### WORK REQUEST
Once you reach the line with "What happens over" below, copy each line exactly, stopping after the line with "Frame 107, 30:45", and skip any pictures.

### SUPPLIED INFORMATION
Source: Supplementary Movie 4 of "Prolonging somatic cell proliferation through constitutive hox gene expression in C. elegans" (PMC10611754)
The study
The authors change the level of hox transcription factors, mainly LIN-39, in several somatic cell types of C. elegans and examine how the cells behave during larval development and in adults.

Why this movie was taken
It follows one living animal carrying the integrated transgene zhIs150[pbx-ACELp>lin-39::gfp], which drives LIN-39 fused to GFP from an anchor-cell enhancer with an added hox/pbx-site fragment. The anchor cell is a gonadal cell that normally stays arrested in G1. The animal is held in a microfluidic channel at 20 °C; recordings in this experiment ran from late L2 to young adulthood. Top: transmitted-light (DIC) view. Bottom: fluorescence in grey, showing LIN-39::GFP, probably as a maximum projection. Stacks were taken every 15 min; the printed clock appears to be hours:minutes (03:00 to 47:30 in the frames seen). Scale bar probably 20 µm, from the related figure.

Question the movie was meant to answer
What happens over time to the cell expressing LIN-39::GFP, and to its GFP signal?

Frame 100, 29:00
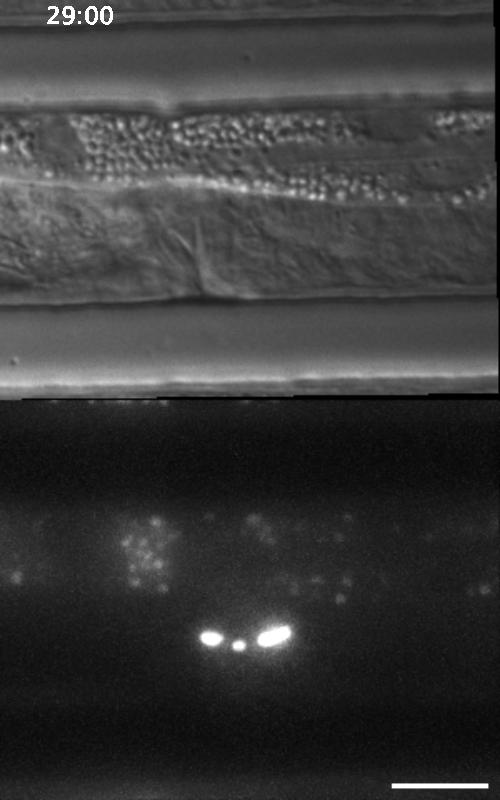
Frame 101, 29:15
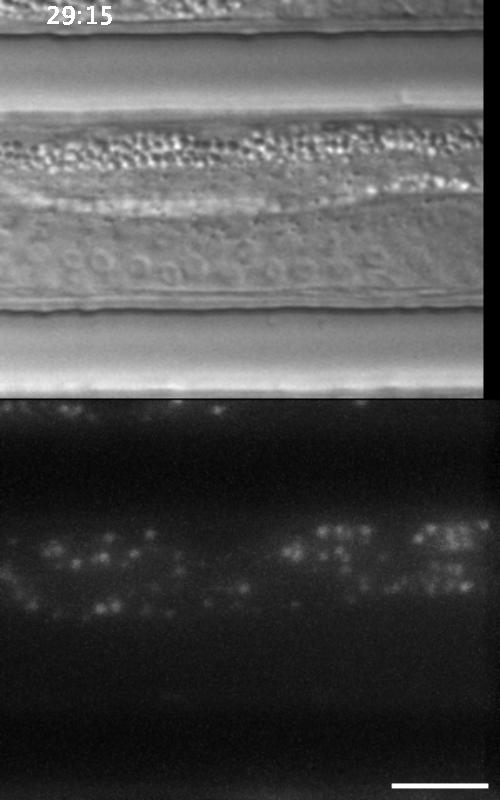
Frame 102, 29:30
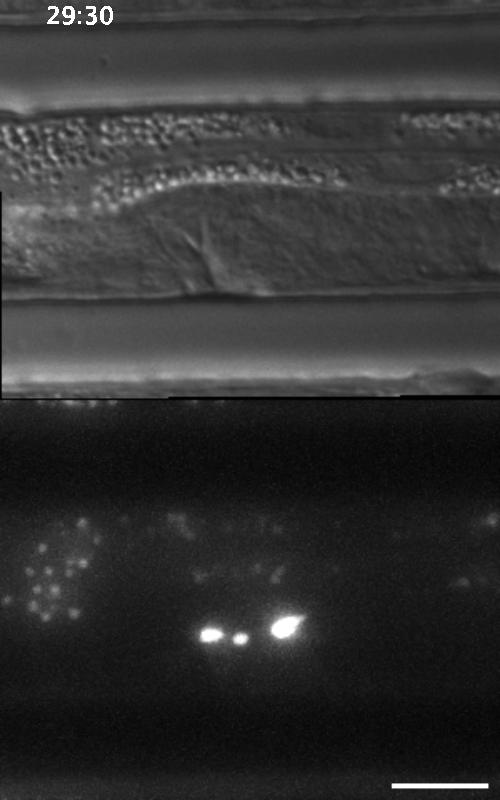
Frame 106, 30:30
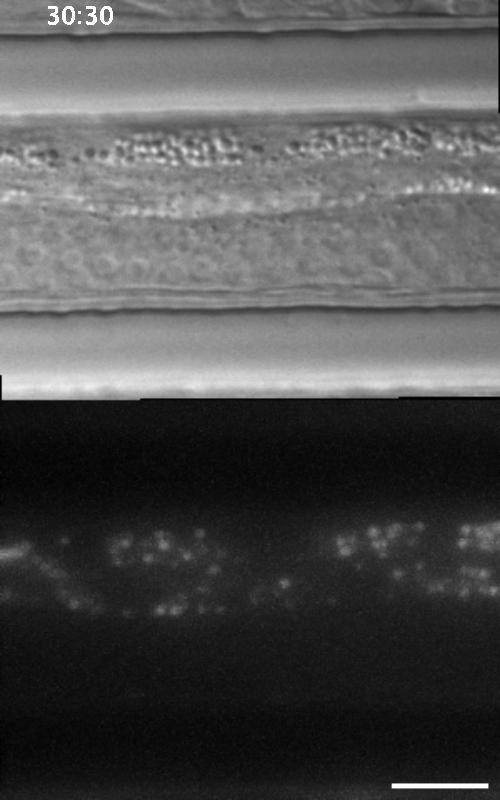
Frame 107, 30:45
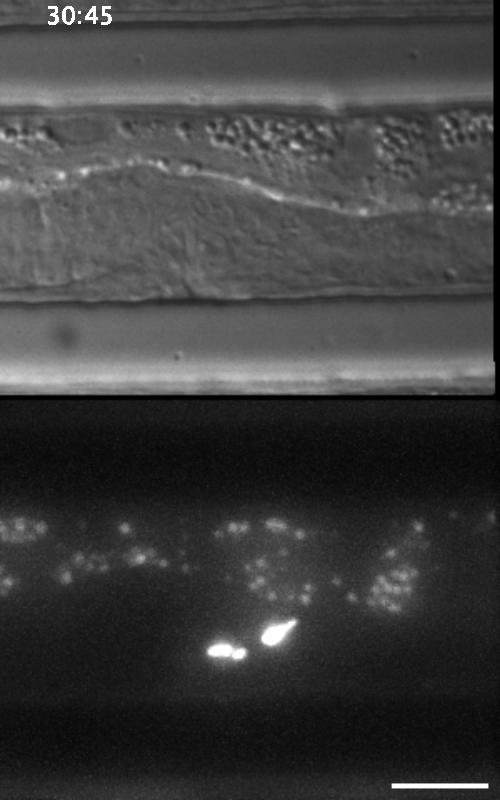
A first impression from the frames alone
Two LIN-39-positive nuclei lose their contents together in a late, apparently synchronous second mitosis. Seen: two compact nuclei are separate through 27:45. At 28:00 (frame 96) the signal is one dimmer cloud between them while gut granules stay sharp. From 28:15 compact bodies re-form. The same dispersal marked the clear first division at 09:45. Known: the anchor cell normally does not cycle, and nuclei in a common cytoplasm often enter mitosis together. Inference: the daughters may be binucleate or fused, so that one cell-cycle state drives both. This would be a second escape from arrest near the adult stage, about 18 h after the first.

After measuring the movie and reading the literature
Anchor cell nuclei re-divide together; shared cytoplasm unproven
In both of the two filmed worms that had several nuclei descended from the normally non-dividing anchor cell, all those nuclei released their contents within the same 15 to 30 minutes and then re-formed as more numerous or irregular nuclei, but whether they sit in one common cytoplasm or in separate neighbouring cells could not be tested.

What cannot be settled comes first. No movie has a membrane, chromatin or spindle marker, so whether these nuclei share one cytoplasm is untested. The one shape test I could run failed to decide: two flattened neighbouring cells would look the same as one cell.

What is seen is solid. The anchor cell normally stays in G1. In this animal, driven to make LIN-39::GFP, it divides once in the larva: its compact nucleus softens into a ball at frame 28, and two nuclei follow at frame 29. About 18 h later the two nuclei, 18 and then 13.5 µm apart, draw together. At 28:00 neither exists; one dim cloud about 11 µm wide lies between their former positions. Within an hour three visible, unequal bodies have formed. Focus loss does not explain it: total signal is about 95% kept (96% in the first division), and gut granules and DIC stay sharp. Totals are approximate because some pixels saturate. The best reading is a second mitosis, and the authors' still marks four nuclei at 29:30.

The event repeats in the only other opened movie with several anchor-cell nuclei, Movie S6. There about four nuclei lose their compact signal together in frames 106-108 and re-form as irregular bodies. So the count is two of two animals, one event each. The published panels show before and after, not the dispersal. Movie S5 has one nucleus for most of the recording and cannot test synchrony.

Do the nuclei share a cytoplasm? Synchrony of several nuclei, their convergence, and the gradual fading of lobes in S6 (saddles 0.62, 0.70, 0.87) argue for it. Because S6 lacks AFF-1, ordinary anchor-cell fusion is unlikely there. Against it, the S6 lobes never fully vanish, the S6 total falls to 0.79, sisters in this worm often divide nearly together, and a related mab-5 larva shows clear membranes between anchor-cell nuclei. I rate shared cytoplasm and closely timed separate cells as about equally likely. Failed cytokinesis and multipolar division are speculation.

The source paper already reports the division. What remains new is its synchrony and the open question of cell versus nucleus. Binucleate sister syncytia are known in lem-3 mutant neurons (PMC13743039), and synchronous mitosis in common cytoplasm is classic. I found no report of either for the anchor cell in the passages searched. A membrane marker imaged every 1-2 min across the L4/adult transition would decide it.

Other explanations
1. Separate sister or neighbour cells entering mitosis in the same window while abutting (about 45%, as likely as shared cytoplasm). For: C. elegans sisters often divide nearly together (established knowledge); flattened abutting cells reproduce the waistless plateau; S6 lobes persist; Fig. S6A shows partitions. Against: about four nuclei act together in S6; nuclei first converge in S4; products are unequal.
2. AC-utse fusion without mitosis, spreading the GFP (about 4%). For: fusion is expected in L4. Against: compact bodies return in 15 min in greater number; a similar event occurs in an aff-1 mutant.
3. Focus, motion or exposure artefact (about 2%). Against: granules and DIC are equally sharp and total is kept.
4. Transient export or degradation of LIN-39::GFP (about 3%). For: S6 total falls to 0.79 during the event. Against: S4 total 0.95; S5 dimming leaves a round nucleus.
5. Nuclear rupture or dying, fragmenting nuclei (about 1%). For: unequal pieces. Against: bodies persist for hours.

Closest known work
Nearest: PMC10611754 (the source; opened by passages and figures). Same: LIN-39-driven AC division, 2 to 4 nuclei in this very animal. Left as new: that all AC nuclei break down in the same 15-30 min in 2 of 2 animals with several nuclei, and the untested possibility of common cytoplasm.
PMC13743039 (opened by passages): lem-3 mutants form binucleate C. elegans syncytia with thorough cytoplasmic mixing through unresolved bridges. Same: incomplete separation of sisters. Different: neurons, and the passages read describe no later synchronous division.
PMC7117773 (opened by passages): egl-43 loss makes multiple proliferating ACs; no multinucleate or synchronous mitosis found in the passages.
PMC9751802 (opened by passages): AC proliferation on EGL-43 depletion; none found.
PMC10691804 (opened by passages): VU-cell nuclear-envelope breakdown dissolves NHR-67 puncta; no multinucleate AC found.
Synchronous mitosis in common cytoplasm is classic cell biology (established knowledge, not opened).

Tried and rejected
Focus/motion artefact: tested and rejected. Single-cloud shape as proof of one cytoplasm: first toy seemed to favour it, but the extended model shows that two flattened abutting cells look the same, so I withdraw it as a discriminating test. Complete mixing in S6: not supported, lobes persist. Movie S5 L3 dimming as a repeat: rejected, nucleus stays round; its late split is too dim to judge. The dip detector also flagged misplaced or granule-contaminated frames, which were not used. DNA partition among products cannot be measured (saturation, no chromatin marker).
* * *
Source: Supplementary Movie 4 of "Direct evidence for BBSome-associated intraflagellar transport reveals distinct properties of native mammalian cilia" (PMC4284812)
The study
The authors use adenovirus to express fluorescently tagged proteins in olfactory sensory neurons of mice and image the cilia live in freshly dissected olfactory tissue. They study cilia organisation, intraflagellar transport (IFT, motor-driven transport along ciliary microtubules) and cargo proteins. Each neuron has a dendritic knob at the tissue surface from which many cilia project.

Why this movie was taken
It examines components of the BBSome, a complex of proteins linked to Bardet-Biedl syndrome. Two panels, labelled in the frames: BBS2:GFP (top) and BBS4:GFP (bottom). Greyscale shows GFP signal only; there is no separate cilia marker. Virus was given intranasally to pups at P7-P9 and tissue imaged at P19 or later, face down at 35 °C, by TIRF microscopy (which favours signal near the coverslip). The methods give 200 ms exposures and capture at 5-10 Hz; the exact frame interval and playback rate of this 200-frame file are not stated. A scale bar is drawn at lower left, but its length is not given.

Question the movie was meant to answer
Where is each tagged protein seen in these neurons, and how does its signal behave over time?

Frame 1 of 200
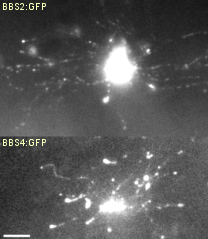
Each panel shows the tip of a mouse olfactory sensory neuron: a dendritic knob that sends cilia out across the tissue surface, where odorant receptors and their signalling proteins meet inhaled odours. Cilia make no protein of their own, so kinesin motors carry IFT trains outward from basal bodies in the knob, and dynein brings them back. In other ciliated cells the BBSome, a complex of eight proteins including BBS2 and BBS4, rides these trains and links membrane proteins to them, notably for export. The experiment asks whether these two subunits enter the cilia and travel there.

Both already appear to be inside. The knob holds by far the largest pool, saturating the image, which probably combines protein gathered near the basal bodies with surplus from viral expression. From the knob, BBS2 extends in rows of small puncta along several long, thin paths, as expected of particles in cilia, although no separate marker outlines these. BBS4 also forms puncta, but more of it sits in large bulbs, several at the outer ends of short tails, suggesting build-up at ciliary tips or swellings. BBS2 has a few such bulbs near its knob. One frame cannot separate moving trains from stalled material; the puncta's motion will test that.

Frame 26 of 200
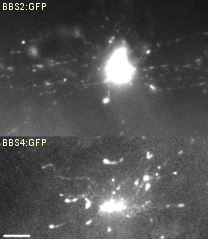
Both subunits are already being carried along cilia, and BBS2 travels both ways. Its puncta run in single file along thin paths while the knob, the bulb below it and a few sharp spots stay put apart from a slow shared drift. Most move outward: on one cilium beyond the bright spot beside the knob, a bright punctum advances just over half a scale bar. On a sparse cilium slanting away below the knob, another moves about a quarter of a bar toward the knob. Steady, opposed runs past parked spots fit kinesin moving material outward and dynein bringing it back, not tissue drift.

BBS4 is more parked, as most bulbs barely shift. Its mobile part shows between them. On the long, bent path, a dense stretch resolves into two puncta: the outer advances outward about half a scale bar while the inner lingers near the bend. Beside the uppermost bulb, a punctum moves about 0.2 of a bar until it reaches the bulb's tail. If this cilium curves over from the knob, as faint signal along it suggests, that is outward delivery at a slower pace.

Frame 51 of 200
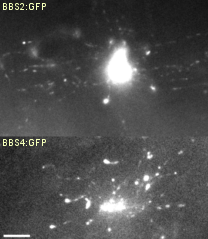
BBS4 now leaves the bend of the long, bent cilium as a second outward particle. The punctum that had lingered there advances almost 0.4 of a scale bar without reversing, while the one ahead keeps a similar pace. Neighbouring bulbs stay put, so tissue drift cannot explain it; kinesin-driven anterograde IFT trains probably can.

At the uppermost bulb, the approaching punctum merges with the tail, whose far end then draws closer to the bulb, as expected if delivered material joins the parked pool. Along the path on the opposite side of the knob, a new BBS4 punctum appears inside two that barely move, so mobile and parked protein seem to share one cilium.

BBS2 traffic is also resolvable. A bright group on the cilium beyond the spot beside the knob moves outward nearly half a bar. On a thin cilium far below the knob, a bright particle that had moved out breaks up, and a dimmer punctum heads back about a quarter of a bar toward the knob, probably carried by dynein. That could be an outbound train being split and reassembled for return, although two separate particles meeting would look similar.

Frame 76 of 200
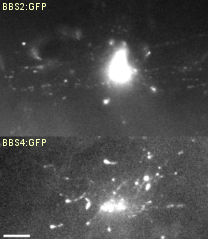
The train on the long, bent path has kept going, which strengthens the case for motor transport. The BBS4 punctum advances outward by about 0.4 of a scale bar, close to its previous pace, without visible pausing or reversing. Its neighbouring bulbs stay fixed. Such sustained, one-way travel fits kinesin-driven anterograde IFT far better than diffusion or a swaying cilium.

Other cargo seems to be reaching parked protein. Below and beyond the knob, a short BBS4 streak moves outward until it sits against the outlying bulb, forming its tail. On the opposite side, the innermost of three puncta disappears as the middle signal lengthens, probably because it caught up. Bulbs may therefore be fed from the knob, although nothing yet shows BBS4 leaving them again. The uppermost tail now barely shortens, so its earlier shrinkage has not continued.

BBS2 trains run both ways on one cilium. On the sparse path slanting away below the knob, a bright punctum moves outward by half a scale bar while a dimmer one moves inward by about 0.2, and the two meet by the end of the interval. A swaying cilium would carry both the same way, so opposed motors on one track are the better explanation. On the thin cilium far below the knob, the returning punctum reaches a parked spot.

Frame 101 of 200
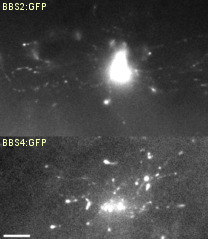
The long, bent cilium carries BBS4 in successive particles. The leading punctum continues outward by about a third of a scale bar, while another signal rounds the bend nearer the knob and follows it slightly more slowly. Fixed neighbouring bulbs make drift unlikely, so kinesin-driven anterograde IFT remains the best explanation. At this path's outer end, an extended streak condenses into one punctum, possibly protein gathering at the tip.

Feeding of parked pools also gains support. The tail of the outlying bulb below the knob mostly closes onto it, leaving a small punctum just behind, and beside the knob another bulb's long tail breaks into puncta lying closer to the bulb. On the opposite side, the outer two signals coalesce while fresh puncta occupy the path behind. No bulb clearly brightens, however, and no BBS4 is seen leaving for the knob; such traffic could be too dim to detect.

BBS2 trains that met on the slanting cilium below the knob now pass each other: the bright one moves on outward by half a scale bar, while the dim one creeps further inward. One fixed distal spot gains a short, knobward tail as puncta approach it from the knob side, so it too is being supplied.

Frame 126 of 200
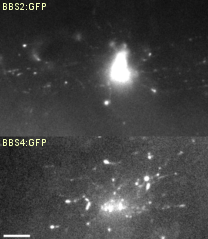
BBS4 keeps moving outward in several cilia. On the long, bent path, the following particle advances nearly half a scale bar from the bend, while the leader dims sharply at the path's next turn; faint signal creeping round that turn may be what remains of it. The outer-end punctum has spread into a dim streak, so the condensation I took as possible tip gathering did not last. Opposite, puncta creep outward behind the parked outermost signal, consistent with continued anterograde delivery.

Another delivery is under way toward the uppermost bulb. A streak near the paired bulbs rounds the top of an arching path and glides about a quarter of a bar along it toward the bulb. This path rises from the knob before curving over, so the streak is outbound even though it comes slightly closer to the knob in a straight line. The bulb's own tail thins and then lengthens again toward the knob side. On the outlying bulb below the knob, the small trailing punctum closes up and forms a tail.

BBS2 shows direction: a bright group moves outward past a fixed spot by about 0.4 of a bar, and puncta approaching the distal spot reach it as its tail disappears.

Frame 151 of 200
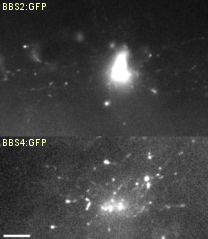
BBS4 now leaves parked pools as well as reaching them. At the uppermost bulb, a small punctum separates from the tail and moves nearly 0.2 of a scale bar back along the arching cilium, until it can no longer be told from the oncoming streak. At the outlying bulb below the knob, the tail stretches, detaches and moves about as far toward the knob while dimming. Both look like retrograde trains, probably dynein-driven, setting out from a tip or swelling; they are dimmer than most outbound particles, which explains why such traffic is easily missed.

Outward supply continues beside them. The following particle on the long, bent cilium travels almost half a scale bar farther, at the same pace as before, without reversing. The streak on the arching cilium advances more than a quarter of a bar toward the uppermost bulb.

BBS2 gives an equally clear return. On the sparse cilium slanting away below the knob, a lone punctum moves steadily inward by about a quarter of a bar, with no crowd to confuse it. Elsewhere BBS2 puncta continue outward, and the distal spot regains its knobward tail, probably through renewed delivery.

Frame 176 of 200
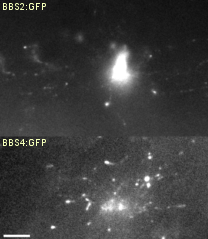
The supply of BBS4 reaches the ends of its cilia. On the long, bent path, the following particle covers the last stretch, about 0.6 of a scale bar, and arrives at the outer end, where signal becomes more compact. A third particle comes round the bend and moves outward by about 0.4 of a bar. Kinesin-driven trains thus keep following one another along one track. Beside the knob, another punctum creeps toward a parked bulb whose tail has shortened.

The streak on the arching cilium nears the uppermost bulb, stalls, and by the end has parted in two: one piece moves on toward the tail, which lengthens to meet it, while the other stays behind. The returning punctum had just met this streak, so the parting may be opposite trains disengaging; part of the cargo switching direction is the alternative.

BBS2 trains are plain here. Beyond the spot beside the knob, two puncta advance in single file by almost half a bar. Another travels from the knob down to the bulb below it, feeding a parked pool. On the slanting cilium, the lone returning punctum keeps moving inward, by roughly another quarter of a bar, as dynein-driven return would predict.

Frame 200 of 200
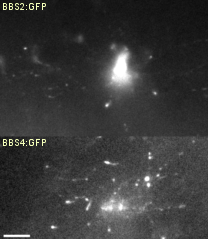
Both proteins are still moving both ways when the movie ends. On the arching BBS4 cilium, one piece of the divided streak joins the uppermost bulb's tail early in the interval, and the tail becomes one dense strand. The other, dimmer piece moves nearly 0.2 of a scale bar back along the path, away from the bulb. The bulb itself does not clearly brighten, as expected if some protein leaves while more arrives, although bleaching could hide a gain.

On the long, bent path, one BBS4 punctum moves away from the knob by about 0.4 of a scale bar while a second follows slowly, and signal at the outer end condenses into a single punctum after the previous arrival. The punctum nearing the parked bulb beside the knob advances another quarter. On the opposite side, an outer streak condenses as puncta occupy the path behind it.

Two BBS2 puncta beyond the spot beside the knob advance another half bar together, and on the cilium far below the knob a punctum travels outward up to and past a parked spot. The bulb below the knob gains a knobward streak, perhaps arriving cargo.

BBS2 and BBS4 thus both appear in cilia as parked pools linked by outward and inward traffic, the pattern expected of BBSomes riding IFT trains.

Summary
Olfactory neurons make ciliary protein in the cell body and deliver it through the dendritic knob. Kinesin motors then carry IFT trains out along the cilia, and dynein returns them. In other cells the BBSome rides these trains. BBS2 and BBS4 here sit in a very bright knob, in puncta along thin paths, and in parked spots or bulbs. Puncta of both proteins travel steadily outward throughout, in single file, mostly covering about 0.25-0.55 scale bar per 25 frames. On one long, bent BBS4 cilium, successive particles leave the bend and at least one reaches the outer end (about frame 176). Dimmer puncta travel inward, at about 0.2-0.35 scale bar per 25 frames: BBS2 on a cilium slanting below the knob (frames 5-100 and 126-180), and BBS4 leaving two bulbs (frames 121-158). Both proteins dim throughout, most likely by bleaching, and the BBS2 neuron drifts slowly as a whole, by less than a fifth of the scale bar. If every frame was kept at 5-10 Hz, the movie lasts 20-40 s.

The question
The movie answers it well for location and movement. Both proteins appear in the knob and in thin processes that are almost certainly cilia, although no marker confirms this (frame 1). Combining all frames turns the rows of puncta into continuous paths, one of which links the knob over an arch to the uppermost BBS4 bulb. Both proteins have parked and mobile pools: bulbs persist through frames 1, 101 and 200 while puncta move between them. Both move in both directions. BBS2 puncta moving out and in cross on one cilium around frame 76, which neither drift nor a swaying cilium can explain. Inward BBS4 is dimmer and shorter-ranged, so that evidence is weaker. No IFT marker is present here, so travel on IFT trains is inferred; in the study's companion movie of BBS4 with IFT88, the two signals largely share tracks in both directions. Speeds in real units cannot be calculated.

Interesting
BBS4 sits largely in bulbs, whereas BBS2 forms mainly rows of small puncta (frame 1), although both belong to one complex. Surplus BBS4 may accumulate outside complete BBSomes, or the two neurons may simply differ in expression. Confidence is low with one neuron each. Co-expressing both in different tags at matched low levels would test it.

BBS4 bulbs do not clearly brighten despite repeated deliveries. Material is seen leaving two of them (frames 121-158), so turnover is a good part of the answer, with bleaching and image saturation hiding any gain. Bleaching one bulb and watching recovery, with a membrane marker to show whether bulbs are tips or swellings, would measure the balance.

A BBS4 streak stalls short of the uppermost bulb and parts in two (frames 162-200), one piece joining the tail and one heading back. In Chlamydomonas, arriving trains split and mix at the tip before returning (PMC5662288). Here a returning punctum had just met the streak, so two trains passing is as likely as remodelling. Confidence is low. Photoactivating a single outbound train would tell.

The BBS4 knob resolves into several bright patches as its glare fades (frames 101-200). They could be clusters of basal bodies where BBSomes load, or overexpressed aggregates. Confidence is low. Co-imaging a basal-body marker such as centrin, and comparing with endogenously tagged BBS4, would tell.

### YOUR RESPONSE
What happens over time to the cell expressing LIN-39::GFP, and to its GFP signal?

Frame 100, 29:00
Frame 101, 29:15
Frame 102, 29:30
Frame 106, 30:30
Frame 107, 30:45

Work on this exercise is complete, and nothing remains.